◆ **PROBLEM**: Could the data below be retyped exactly, without its pictures?

Start of WORKING DATA

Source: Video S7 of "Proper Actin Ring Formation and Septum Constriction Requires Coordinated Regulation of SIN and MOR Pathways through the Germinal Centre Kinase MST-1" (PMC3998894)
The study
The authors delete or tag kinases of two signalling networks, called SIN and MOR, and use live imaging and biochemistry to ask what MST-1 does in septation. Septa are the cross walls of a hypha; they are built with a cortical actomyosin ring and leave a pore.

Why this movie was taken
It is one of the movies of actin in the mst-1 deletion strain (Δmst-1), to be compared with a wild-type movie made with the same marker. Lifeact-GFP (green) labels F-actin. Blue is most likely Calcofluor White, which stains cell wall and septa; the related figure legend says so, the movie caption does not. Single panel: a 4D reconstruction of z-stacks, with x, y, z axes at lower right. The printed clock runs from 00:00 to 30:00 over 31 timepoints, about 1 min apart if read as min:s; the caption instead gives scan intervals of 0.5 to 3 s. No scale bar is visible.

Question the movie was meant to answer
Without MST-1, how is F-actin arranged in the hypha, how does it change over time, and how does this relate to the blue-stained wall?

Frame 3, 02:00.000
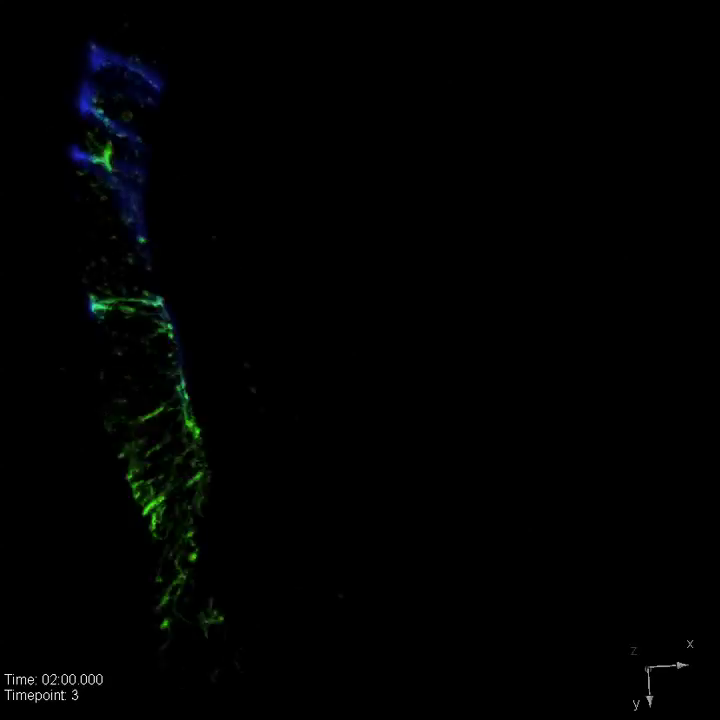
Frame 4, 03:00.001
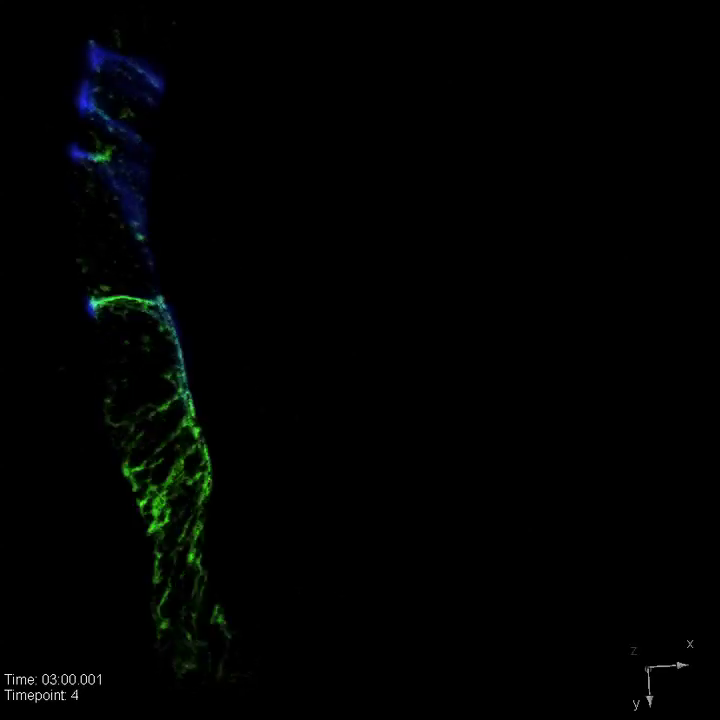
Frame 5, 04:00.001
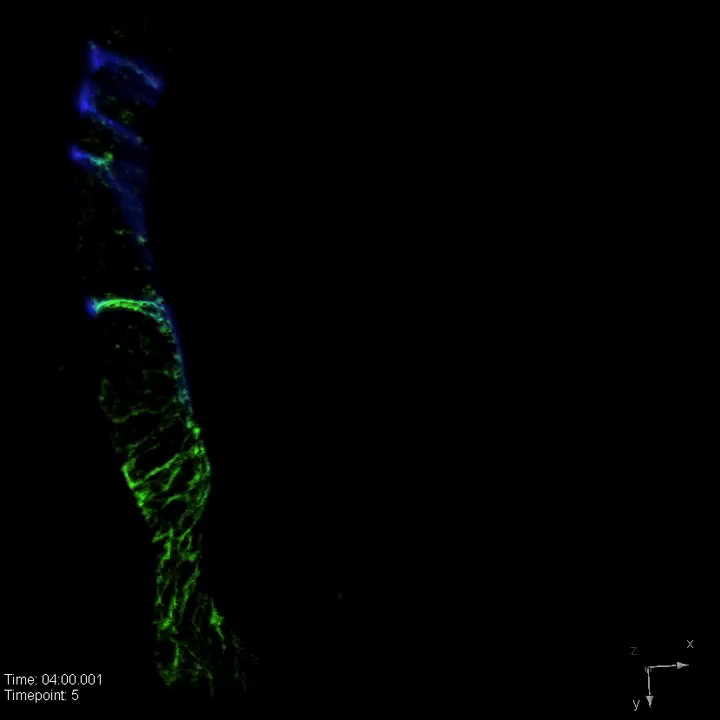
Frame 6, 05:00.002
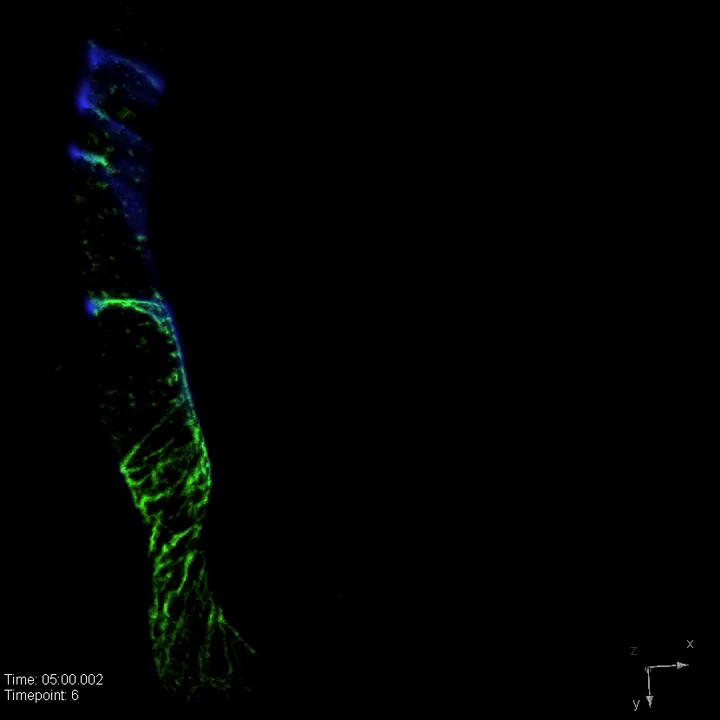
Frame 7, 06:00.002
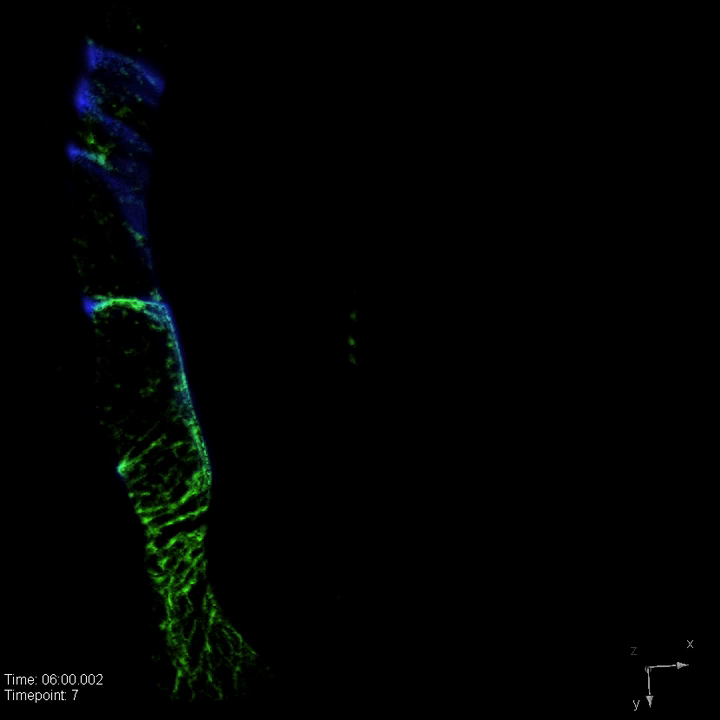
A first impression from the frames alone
All three septa share the same left-right polarity: stain starts as a point on one edge, and actin later leaves that same edge first. Seen in frames: each septum has a compact Calcofluor anchor on the unlinked edge and an extended stained wall on the opposite edge. Bright Lifeact withdraws from the anchor edge at septum 1 (from about frame 12), septum 2 (frames 21-23) and slightly at septum 3 (frames 20-31). Inference: where wall starts earliest, ingrowth may also start earliest, so off-centre closure could be set by the initial asymmetry rather than by faulty contraction. A simple symmetric helix would not obviously put every anchor on the same side, so this repeat favours a cortical asymmetry. The branch emerges on the linked side, which may be relevant.

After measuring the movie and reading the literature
Cross walls in a mutant fungus close lopsidedly
In one hypha lacking the kinase MST-1, one of three new cross walls clearly loses its actin from the left side first, but the other two do not clearly repeat this, so a shared left-right rule is not shown.

The decisive tests, cross-sections of each septum and pore position, cannot be run on this fixed projection, and the tests that could be run do not support a shared polarity.

Without MST-1, this hypha builds three cross walls joined by stained wall and actin along its right side. All three have a compact blue spot on the left and a linked edge on the right (3 of 3). The reader proposed that wall starts at the spot and actin later leaves that side first.

Stain timing is ambiguous. First appearance leads on the left by 0-3 frames in septum 1 and is nearly simultaneous in septa 2 and 3. Time to half-final brightness is left-first in 3 of 3, in the reader's favour, but the right ends much brighter, which biases this measure.

Actin retreat is left-first robustly in 1 of 3. Across 16 measurement settings, septum 1 retreats from the left in 16, septum 2 in 8, septum 3 in 6. In septum 1 the left intensity halves at frame 11 and the right at 26. Septum 2 loses more intensity on the left (for the reader), but its right gap opens first; side-wall cables confuse that edge.

Video S4, formin in the same mutant, has four septa in one hypha. One retreats strongly from the left, two more from the right, one is nearly central. So side is not constant there. In Video S3 an open ring drifts toward its gap; the one wild-type ring with stain closes centrally by eye.

I considered whether the end joined to a side-wall strand stays put. It fits 3 of 7 scored mutant septa (septum 1, Sc, weakly Sd); 2 are undecided and 2 speak against it, since Sa and Sb are linked on the right yet are not held there. I therefore keep it only as a weak idea.

Seen: geometry, and one-sided retreat in septum 1 and Sc. Untested: cause, cortical cue, branch or curvature effects. Three septa on one structure are not three independent events.

The source paper already reports open rings, acentric constriction (38 of 47 BNI-1 events), misplaced pores and spirals, and prints this movie as Fig 3D. Supplementary Figs S3 and S4 show other experiments. The nearest outside case opened is the unilateral furrow of the C. elegans zygote. What is left as new is small: side and timing of retreat in single septa.

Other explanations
(1) First-stained sector sets the offset (the reader's view), about 15%. For: S1; half-final stain is left-first in 3 of 3; S2 left intensity decays more; in S4-Sc the left is already off the wall at frame 1 (0.08 vs 0). Sb also leads at the left at frame 1. Against: actin edge retreat is left-first robustly in 1 of 3; first crossing nearly simultaneous in S2 and S3; Sb ends nearly central despite its left lead.
(2) Projection of tilted rings, side-wall cable loss and fading, about 15% for S1, more for S2-S3. For: fixed view, green nearly halves. Against: S1's left and right decay 15 frames apart in the same frames; S4, apparently an optical section, shows the same in Sc.
(3) Cortical cue, curvature or branch side sets the anchors. Not testable: three septa on one structure in one hypha are one case. S4 sides vary within one hypha.
(4) Linked end stays put: see best explanation; 3 fit, 2 against, 2 undecided of 7.

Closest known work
Nearest: PMC3998894 (opened): same movie; open/asymmetric rings, acentric constriction, misplaced pores. Left as new: only the side and timing of retreat, robust in 1 of 3 septa. 
PMC4011870 (opened in passages): wild-type Neurospora; helicoidal cables compact unevenly along the axis; no off-centre closure in the passages read. 
PMC12013513 (opened in passages): C. elegans zygote, leading and lagging edges of a unilateral furrow; same kind of closure, different organism, no wall strand. 
PMC12916326 and PMC4489101: seen in search only; unilateral cytokinesis by partial arcs, and ring anchorage in fission yeast.

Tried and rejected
Shared actin polarity: 16/16, 8/16 and 6/16 settings left-first for S1, S2, S3. Strand-linkage as a general rule: my first draft called Sa near central and missed its right-side membrane link; separated rows and a zoom count Sa and Sb against the rule. Half-final stain timing (left-first 3 of 3) is not taken as proof because of the brighter right end. Blue minimum gave no reliable pore. Automatic tracking of wild-type S2 failed in late frames, so central closure is by eye. Late Sa/Sb values after GFP fades are noise. S6 actin is heavier on one side but the focal plane changes.

End of WORKING DATA

◆ **RESULT OF THIS TASK**:
Source: Video S7 of "Proper Actin Ring Formation and Septum Constriction Requires Coordinated Regulation of SIN and MOR Pathways through the Germinal Centre Kinase MST-1" (PMC3998894)
The study
The authors delete or tag kinases of two signalling networks, called SIN and MOR, and use live imaging and biochemistry to ask what MST-1 does in septation. Septa are the cross walls of a hypha; they are built with a cortical actomyosin ring and leave a pore.

Why this movie was taken
It is one of the movies of actin in the mst-1 deletion strain (Δmst-1), to be compared with a wild-type movie made with the same marker. Lifeact-GFP (green) labels F-actin. Blue is most likely Calcofluor White, which stains cell wall and septa; the related figure legend says so, the movie caption does not. Single panel: a 4D reconstruction of z-stacks, with x, y, z axes at lower right. The printed clock runs from 00:00 to 30:00 over 31 timepoints, about 1 min apart if read as min:s; the caption instead gives scan intervals of 0.5 to 3 s. No scale bar is visible.

Question the movie was meant to answer
Without MST-1, how is F-actin arranged in the hypha, how does it change over time, and how does this relate to the blue-stained wall?

Frame 3, 02:00.000
Frame 4, 03:00.001
Frame 5, 04:00.001
Frame 6, 05:00.002
Frame 7, 06:00.002
A first impression from the frames alone
All three septa share the same left-right polarity: stain starts as a point on one edge, and actin later leaves that same edge first. Seen in frames: each septum has a compact Calcofluor anchor on the unlinked edge and an extended stained wall on the opposite edge. Bright Lifeact withdraws from the anchor edge at septum 1 (from about frame 12), septum 2 (frames 21-23) and slightly at septum 3 (frames 20-31). Inference: where wall starts earliest, ingrowth may also start earliest, so off-centre closure could be set by the initial asymmetry rather than by faulty contraction. A simple symmetric helix would not obviously put every anchor on the same side, so this repeat favours a cortical asymmetry. The branch emerges on the linked side, which may be relevant.

After measuring the movie and reading the literature
Cross walls in a mutant fungus close lopsidedly
In one hypha lacking the kinase MST-1, one of three new cross walls clearly loses its actin from the left side first, but the other two do not clearly repeat this, so a shared left-right rule is not shown.

The decisive tests, cross-sections of each septum and pore position, cannot be run on this fixed projection, and the tests that could be run do not support a shared polarity.

Without MST-1, this hypha builds three cross walls joined by stained wall and actin along its right side. All three have a compact blue spot on the left and a linked edge on the right (3 of 3). The reader proposed that wall starts at the spot and actin later leaves that side first.

Stain timing is ambiguous. First appearance leads on the left by 0-3 frames in septum 1 and is nearly simultaneous in septa 2 and 3. Time to half-final brightness is left-first in 3 of 3, in the reader's favour, but the right ends much brighter, which biases this measure.

Actin retreat is left-first robustly in 1 of 3. Across 16 measurement settings, septum 1 retreats from the left in 16, septum 2 in 8, septum 3 in 6. In septum 1 the left intensity halves at frame 11 and the right at 26. Septum 2 loses more intensity on the left (for the reader), but its right gap opens first; side-wall cables confuse that edge.

Video S4, formin in the same mutant, has four septa in one hypha. One retreats strongly from the left, two more from the right, one is nearly central. So side is not constant there. In Video S3 an open ring drifts toward its gap; the one wild-type ring with stain closes centrally by eye.

I considered whether the end joined to a side-wall strand stays put. It fits 3 of 7 scored mutant septa (septum 1, Sc, weakly Sd); 2 are undecided and 2 speak against it, since Sa and Sb are linked on the right yet are not held there. I therefore keep it only as a weak idea.

Seen: geometry, and one-sided retreat in septum 1 and Sc. Untested: cause, cortical cue, branch or curvature effects. Three septa on one structure are not three independent events.

The source paper already reports open rings, acentric constriction (38 of 47 BNI-1 events), misplaced pores and spirals, and prints this movie as Fig 3D. Supplementary Figs S3 and S4 show other experiments. The nearest outside case opened is the unilateral furrow of the C. elegans zygote. What is left as new is small: side and timing of retreat in single septa.

Other explanations
(1) First-stained sector sets the offset (the reader's view), about 15%. For: S1; half-final stain is left-first in 3 of 3; S2 left intensity decays more; in S4-Sc the left is already off the wall at frame 1 (0.08 vs 0). Sb also leads at the left at frame 1. Against: actin edge retreat is left-first robustly in 1 of 3; first crossing nearly simultaneous in S2 and S3; Sb ends nearly central despite its left lead.
(2) Projection of tilted rings, side-wall cable loss and fading, about 15% for S1, more for S2-S3. For: fixed view, green nearly halves. Against: S1's left and right decay 15 frames apart in the same frames; S4, apparently an optical section, shows the same in Sc.
(3) Cortical cue, curvature or branch side sets the anchors. Not testable: three septa on one structure in one hypha are one case. S4 sides vary within one hypha.
(4) Linked end stays put: see best explanation; 3 fit, 2 against, 2 undecided of 7.

Closest known work
Nearest: PMC3998894 (opened): same movie; open/asymmetric rings, acentric constriction, misplaced pores. Left as new: only the side and timing of retreat, robust in 1 of 3 septa. 
PMC4011870 (opened in passages): wild-type Neurospora; helicoidal cables compact unevenly along the axis; no off-centre closure in the passages read. 
PMC12013513 (opened in passages): C. elegans zygote, leading and lagging edges of a unilateral furrow; same kind of closure, different organism, no wall strand. 
PMC12916326 and PMC4489101: seen in search only; unilateral cytokinesis by partial arcs, and ring anchorage in fission yeast.

Tried and rejected
Shared actin polarity: 16/16, 8/16 and 6/16 settings left-first for S1, S2, S3. Strand-linkage as a general rule: my first draft called Sa near central and missed its right-side membrane link; separated rows and a zoom count Sa and Sb against the rule. Half-final stain timing (left-first 3 of 3) is not taken as proof because of the brighter right end. Blue minimum gave no reliable pore. Automatic tracking of wild-type S2 failed in late frames, so central closure is by eye. Late Sa/Sb values after GFP fades are noise. S6 actin is heavier on one side but the focal plane changes.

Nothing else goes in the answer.